Another way to look at this format is as follows:

[YOUR GVLID]|[GVLID1]...
"[YOUR UIDa]"|"[UID1]"...
"[YOUR UIDb]"|"[UID2]"...
"[YOUR UIDc]"|"[UID3]"...
"[YOUR UIDz]"|"[UIDn]"...

where |[GVLID1] and |[UIDn] will repeat for all Match Partners.

Your code to ingest the data file should be able to handle new Match Partners or a different order of Match Partners at any time. This way, if there’s a commercial request to add more partners, we don’t need to coordinate a release to ensure your processes don’t break.

Example Output File

Assuming your GVL ID is 35 and you are matching with partners with GVL IDs 20, 45, and 109:

$ cat /incremental/20220305/003000.csv
35|20|45|109
"AAAAAA"|"111111"|"222222"|"333333"
"BBBBBB"|"444444"|"555555"|"666666"
"CCCCCC"|"777777"|""|"999999"

Mapping Table Refreshes

In addition to the incremental updates that we push throughout the day, ID5 can also stream the full match table to you on a regular basis. This ensures a couple of things:

  • If any data is lost during the streaming process, the full extract will recover the data, rather than waiting for a change from that user to be pushed
  • If any users have opted out or had their mappings expire, this will allow you to remove them from your mapping tables since they will no longer be included in the full extract

If you'd wish to receive these refreshes, please check with your ID5 representative

Mapping Table Refresh File Location and Format

The format of the files will follow the same as the incremental updates above, depending on whether you’ve chosen Single File or Per-Partner Files. The location of the data files, though, will be different from the incremental files to allow you to have separate processing for weekly refreshes. The files will be pushed to:

Per-Partner File Location

s3://[bucket]/full-extracts/[match partner GVLID]/[datetime].csv

Single File Location

s3://[bucket]/full-extracts/[datetime].csv

Cleaning Up / Deleting Old Files

By default, ID5 does not delete any files we place in the S3 bucket. When we push files to the bucket, we perform a sync operation. This means that if you have deleted a file in the S3 bucket, but it still exists in the ID5 servers, we will push the file again to the bucket.

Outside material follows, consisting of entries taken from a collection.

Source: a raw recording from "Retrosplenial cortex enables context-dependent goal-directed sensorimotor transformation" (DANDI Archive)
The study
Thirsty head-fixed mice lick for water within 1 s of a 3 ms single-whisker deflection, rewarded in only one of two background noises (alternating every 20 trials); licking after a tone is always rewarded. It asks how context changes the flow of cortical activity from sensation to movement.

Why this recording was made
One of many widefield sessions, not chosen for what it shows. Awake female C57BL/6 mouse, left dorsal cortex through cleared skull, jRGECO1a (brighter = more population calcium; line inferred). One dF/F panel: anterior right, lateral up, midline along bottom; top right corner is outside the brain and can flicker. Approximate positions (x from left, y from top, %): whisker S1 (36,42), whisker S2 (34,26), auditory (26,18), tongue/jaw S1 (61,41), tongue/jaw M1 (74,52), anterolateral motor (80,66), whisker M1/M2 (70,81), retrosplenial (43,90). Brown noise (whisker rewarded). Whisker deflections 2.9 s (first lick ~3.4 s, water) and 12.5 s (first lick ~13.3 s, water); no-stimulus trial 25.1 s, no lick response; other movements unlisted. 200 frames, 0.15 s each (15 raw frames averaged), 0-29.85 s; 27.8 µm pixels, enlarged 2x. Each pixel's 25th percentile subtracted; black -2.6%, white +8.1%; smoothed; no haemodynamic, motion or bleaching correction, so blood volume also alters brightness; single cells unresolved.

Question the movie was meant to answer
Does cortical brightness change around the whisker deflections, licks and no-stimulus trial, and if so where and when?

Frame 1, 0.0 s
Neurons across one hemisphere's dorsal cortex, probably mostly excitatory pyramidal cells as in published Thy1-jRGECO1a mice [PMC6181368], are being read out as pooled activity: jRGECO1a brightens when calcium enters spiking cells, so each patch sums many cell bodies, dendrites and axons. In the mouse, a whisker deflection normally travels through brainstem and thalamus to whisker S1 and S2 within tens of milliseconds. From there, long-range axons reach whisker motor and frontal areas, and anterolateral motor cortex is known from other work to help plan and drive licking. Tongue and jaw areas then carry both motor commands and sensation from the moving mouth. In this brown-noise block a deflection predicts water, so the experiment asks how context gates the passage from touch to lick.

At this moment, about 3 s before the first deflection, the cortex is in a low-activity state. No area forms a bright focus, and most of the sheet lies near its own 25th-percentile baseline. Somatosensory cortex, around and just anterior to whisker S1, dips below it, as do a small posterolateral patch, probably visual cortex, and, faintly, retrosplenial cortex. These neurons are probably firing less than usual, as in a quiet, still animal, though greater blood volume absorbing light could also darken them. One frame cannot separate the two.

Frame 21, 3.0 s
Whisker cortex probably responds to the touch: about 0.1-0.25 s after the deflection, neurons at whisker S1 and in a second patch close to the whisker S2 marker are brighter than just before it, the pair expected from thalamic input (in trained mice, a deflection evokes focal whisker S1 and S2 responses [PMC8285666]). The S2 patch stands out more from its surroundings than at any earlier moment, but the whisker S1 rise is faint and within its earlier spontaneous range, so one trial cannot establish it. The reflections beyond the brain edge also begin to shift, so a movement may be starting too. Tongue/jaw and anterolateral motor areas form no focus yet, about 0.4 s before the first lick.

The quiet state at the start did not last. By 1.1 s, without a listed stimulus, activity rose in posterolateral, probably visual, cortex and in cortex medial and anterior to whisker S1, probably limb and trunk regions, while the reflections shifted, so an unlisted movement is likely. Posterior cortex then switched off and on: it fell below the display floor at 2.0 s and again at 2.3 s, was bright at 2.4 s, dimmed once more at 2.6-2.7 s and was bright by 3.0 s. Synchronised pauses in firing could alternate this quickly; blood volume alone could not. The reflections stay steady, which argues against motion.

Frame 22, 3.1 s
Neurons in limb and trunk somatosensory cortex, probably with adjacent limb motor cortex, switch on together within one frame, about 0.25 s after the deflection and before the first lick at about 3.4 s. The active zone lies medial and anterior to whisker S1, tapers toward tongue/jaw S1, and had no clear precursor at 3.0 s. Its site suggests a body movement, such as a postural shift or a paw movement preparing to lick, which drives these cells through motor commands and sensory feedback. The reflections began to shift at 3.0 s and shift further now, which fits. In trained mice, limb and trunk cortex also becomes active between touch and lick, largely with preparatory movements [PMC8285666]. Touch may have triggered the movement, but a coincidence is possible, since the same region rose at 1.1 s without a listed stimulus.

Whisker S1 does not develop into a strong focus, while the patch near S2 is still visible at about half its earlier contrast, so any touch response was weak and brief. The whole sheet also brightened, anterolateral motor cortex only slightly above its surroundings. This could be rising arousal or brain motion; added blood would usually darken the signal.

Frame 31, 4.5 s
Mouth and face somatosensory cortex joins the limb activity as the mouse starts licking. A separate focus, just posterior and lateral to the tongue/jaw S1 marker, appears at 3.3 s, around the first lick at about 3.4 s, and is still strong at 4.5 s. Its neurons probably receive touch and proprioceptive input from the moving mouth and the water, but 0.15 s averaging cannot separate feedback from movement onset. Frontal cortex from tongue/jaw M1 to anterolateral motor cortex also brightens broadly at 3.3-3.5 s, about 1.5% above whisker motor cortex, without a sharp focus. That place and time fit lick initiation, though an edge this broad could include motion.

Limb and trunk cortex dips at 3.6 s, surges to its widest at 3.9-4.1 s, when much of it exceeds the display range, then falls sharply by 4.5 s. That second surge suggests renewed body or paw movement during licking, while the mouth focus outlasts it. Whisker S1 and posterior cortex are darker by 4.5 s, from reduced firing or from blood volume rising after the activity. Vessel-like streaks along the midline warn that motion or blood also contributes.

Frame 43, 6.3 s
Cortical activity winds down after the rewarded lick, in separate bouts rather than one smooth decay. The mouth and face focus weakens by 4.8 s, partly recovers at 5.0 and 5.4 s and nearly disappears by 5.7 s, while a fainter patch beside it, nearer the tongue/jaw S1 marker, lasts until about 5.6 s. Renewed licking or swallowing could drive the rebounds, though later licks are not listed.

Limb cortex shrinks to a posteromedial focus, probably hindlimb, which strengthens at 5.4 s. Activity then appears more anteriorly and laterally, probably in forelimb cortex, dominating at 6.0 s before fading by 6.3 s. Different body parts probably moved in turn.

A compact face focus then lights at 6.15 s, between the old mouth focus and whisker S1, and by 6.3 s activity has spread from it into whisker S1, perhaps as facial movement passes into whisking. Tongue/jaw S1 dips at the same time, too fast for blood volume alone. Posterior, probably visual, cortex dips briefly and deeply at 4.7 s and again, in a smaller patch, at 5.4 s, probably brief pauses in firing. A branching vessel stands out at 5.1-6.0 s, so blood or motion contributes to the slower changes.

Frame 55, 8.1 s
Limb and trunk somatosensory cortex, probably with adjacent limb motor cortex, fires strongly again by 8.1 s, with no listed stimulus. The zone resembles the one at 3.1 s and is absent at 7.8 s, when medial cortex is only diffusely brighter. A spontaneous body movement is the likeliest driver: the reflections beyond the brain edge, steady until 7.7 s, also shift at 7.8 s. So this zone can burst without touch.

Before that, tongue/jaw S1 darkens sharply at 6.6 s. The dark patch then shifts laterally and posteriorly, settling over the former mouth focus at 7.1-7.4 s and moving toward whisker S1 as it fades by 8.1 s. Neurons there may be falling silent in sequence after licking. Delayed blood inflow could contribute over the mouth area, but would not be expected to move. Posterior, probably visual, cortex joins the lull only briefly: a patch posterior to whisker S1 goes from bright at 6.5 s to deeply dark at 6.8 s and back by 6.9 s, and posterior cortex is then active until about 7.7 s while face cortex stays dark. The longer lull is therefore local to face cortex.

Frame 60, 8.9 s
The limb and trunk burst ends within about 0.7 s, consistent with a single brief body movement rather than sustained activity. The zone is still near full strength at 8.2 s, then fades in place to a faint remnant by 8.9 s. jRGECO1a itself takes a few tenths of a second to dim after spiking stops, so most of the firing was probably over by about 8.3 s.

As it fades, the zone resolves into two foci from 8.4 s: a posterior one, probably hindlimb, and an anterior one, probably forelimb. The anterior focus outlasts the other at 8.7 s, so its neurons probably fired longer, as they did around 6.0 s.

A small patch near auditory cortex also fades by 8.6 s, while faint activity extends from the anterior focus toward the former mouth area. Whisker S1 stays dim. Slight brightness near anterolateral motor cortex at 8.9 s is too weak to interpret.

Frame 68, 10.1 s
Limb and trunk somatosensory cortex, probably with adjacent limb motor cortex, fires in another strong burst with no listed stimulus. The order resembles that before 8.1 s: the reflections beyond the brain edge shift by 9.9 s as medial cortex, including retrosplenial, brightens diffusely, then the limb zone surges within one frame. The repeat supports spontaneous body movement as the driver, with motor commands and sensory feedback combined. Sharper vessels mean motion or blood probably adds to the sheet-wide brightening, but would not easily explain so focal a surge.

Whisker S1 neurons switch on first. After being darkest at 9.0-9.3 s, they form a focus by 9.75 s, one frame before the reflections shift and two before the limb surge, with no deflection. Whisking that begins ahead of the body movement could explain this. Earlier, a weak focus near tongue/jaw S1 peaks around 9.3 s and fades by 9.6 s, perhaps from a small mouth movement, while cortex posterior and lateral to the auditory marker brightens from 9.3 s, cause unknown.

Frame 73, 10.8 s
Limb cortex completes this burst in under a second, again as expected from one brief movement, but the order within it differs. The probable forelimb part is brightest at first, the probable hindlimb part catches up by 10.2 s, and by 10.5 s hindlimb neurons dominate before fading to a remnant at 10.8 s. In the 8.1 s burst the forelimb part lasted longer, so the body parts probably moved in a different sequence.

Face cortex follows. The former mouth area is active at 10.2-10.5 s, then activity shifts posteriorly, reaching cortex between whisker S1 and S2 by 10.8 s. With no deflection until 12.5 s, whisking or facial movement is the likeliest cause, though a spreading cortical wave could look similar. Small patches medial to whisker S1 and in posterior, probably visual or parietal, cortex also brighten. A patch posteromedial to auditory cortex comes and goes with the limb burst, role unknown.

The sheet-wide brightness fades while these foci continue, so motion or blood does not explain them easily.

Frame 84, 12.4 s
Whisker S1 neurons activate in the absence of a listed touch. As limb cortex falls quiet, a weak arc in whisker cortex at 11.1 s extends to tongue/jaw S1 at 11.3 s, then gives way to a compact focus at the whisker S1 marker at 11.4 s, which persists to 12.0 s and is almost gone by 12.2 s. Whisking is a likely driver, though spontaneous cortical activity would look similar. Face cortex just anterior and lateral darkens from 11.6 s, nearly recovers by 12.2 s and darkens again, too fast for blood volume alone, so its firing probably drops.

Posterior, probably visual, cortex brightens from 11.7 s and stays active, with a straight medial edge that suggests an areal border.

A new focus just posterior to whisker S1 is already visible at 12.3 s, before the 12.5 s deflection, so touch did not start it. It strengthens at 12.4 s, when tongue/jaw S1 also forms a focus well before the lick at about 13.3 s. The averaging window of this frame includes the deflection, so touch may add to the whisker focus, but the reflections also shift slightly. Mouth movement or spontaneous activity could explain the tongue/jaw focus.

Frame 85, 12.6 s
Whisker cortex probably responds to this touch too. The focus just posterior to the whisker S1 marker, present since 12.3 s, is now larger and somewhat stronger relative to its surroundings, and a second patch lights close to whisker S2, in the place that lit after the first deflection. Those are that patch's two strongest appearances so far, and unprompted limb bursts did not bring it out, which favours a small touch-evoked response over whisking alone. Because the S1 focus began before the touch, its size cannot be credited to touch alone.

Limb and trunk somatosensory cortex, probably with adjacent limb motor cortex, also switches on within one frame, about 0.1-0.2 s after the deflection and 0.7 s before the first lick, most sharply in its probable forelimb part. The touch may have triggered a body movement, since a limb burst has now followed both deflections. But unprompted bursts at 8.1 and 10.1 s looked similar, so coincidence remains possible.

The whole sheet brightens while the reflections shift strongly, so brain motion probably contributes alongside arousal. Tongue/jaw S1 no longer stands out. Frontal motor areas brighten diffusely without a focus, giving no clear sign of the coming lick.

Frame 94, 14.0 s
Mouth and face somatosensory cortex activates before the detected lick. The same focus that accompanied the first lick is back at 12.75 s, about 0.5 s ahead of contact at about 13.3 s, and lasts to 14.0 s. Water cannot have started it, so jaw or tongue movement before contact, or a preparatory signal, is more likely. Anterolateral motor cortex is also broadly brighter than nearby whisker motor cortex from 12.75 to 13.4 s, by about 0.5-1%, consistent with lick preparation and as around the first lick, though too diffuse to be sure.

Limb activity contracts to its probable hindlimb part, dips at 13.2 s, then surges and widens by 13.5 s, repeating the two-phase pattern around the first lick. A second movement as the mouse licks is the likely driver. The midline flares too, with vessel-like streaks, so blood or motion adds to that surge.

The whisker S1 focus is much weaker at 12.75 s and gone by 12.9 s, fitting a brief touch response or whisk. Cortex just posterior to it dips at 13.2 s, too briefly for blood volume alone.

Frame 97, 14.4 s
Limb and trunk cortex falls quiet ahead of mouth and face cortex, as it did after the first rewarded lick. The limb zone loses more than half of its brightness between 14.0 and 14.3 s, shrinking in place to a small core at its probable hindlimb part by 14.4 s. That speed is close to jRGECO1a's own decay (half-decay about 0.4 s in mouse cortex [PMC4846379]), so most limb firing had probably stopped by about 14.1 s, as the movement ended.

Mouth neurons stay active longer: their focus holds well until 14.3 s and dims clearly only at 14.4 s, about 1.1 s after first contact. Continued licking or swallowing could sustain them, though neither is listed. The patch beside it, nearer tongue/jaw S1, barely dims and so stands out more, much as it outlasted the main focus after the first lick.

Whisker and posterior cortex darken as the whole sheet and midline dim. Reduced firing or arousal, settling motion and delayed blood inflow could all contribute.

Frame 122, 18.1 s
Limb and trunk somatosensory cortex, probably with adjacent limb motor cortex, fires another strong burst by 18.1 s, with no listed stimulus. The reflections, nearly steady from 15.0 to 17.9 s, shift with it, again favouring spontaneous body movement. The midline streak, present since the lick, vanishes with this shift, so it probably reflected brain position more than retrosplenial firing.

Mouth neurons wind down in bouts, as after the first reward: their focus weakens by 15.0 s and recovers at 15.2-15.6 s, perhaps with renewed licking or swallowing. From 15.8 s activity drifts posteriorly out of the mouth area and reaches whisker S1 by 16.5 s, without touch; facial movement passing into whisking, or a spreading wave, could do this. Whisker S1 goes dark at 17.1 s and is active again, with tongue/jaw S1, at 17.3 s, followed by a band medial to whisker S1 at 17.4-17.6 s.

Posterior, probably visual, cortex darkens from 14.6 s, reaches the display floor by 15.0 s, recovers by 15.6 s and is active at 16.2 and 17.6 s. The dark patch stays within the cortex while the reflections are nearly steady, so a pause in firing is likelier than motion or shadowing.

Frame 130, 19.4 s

We keep files on our server for approximately 30 days.

If your ETL process includes deleting files from the bucket, please let us know so we can work together on a solution that meets your needs.

We recommend that you only delete files > 30 days old to avoid any issues. We can also automatically delete old files from the bucket that we have already removed from our servers if you’d like.